Instructions for the task
Count how many lines hold "Source" in the records, and respond with that number by itself.

Task data
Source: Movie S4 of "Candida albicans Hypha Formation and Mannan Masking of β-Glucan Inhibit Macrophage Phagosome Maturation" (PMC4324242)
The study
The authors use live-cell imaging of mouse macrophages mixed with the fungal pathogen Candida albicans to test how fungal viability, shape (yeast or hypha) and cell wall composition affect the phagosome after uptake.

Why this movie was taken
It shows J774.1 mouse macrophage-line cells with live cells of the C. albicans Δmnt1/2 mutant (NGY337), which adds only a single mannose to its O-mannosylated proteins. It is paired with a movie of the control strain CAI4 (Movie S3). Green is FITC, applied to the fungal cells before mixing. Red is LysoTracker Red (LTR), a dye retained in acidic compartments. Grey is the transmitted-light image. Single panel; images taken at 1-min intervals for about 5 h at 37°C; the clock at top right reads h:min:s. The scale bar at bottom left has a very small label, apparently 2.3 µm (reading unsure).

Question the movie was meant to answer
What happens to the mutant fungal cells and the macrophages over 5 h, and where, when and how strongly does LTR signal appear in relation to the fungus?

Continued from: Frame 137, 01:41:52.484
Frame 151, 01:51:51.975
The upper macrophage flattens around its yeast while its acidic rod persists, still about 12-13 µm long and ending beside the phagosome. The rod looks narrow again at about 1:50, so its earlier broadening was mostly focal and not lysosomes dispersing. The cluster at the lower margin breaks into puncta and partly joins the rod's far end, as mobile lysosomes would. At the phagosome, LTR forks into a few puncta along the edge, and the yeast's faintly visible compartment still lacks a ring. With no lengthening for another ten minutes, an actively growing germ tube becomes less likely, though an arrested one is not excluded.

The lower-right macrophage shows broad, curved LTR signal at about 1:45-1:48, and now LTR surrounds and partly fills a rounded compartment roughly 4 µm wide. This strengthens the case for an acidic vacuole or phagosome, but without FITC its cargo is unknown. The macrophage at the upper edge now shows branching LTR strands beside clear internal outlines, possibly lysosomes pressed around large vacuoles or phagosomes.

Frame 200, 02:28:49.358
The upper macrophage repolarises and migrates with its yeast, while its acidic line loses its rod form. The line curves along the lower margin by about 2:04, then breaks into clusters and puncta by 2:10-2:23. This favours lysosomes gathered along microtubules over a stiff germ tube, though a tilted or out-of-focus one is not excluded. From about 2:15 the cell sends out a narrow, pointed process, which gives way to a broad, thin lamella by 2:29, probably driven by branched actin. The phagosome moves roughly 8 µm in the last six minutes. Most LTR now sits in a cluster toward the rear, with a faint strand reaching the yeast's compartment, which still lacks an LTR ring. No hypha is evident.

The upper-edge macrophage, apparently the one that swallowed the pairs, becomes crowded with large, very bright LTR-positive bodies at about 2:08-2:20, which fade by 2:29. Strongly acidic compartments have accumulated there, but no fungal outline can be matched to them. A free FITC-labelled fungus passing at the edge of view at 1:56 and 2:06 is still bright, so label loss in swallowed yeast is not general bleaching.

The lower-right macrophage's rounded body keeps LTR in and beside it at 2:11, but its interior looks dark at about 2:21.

...

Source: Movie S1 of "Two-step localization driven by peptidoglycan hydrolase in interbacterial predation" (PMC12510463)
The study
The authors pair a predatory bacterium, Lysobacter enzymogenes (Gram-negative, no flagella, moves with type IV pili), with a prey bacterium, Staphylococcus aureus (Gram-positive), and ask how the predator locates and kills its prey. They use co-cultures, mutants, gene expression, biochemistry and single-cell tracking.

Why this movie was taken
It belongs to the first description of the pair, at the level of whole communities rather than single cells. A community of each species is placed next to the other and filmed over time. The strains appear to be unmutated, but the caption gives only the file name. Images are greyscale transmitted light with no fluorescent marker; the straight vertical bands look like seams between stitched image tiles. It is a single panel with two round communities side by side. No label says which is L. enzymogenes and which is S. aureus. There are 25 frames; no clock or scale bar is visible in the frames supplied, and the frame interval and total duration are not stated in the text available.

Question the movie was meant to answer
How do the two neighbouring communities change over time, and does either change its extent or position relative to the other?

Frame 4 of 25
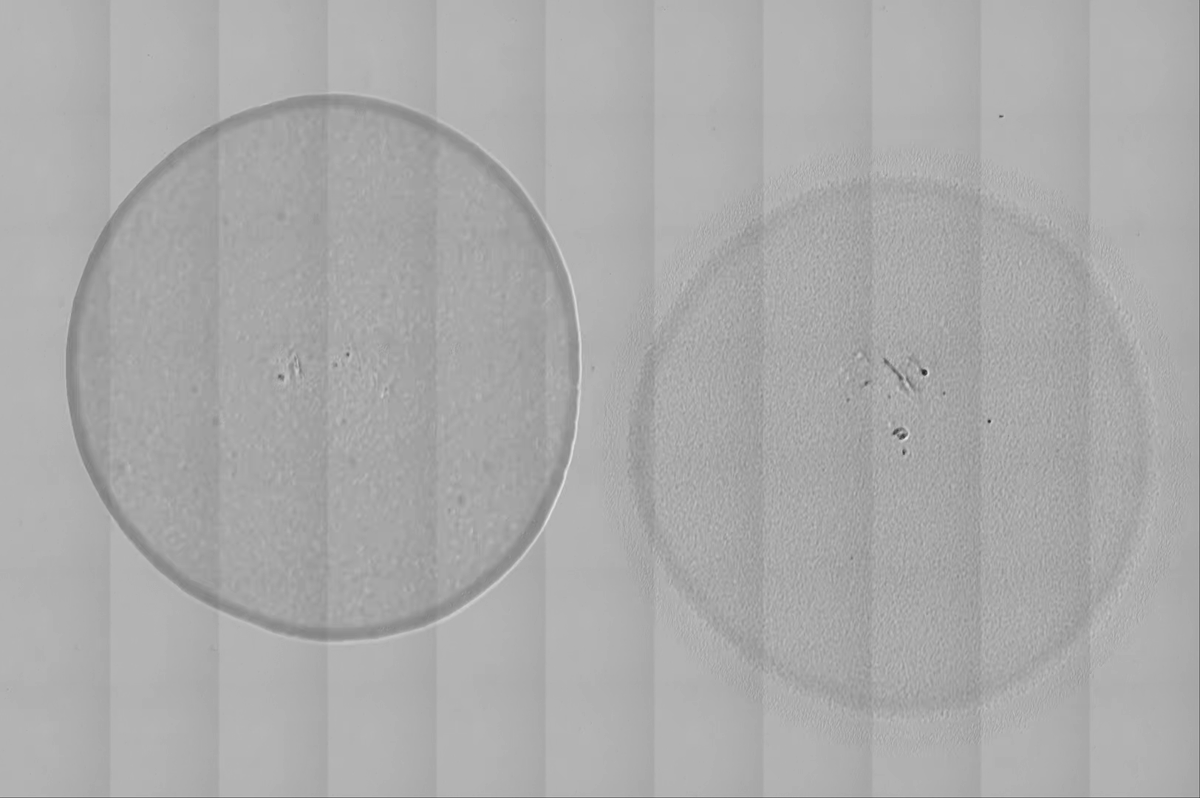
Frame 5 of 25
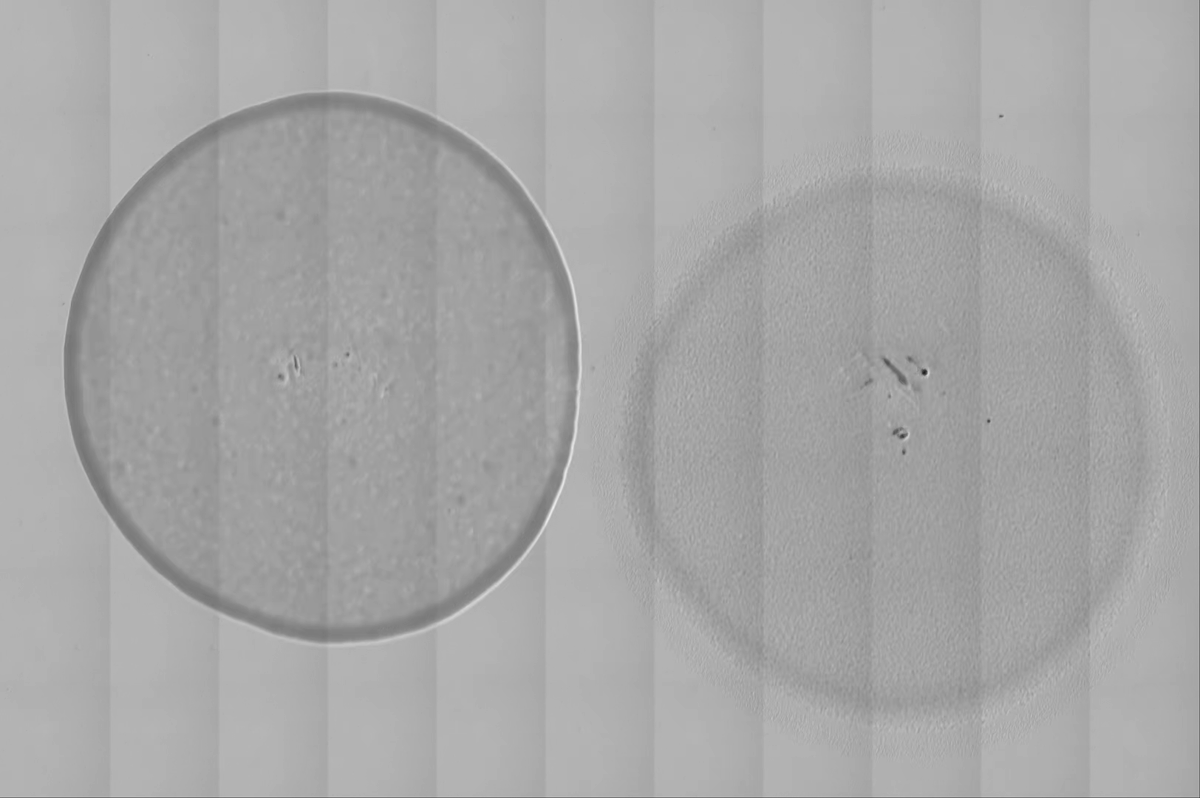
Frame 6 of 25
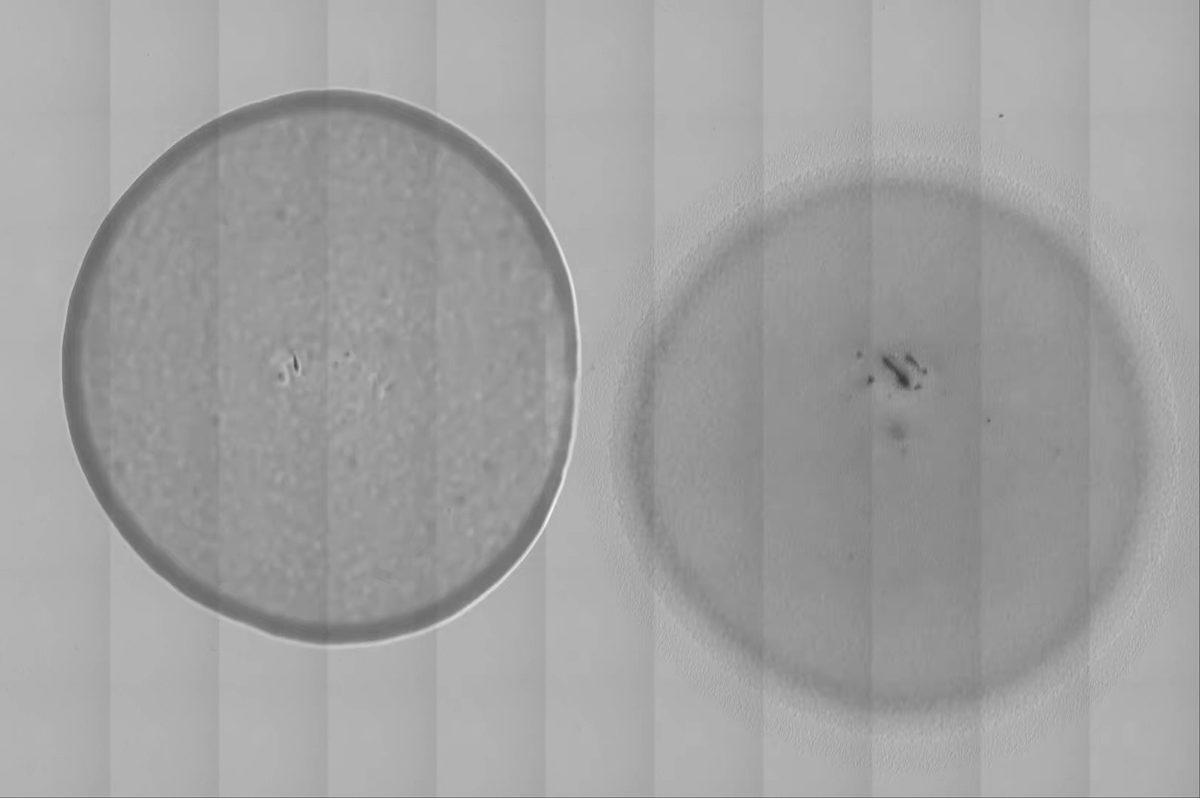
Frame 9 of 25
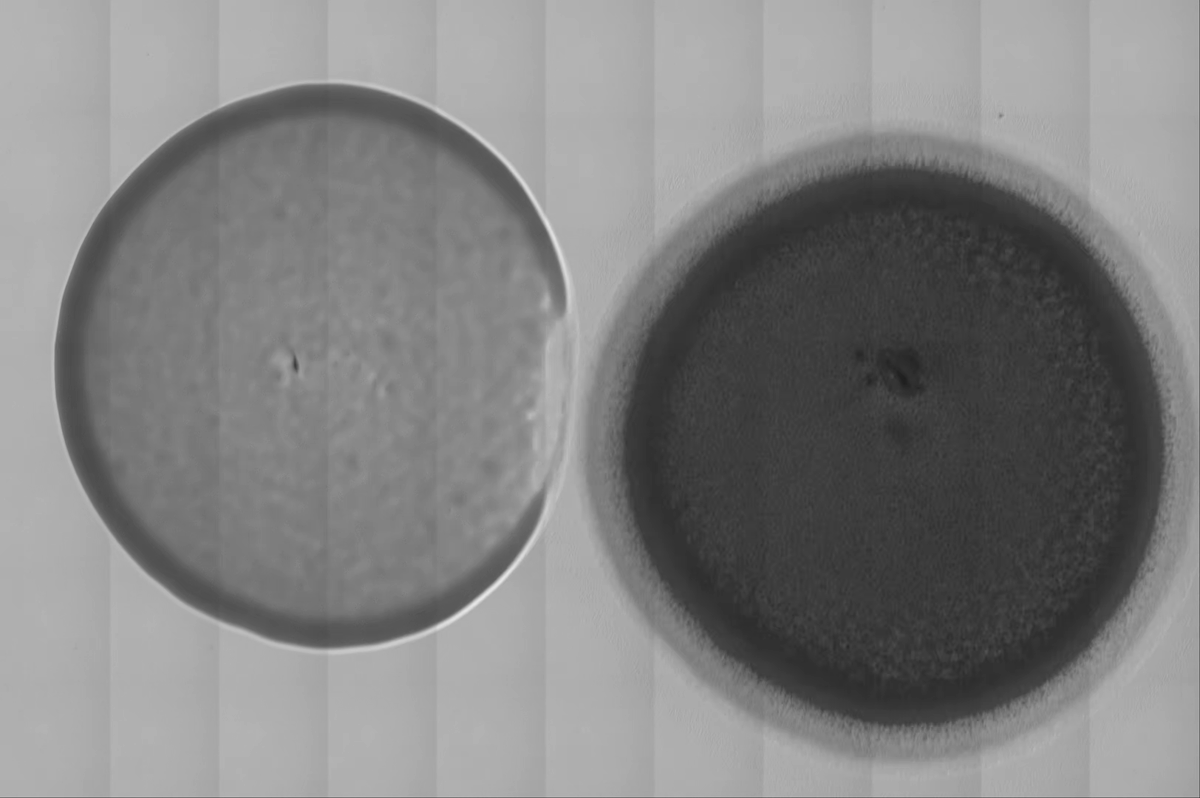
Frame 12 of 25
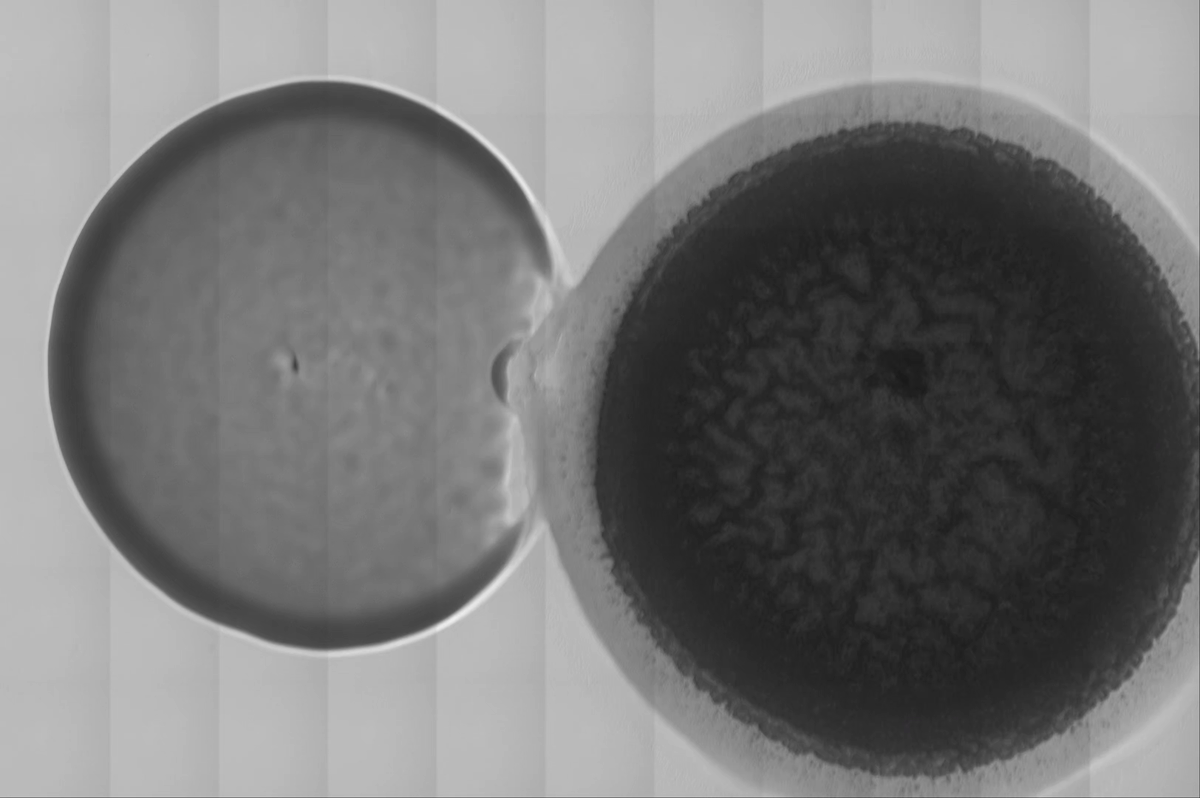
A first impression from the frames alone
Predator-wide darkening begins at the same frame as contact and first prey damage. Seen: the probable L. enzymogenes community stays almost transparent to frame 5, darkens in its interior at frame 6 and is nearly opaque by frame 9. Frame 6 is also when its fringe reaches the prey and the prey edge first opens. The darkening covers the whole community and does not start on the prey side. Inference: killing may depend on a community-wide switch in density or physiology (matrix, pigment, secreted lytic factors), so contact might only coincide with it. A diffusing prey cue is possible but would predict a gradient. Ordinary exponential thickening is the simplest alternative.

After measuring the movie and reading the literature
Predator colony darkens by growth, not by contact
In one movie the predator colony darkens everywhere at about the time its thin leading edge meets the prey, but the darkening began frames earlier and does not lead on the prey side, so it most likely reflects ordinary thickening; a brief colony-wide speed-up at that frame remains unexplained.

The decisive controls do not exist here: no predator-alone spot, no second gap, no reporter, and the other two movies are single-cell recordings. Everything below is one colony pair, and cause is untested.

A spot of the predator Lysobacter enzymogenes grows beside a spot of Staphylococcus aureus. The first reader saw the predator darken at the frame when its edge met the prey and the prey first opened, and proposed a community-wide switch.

Answer space
2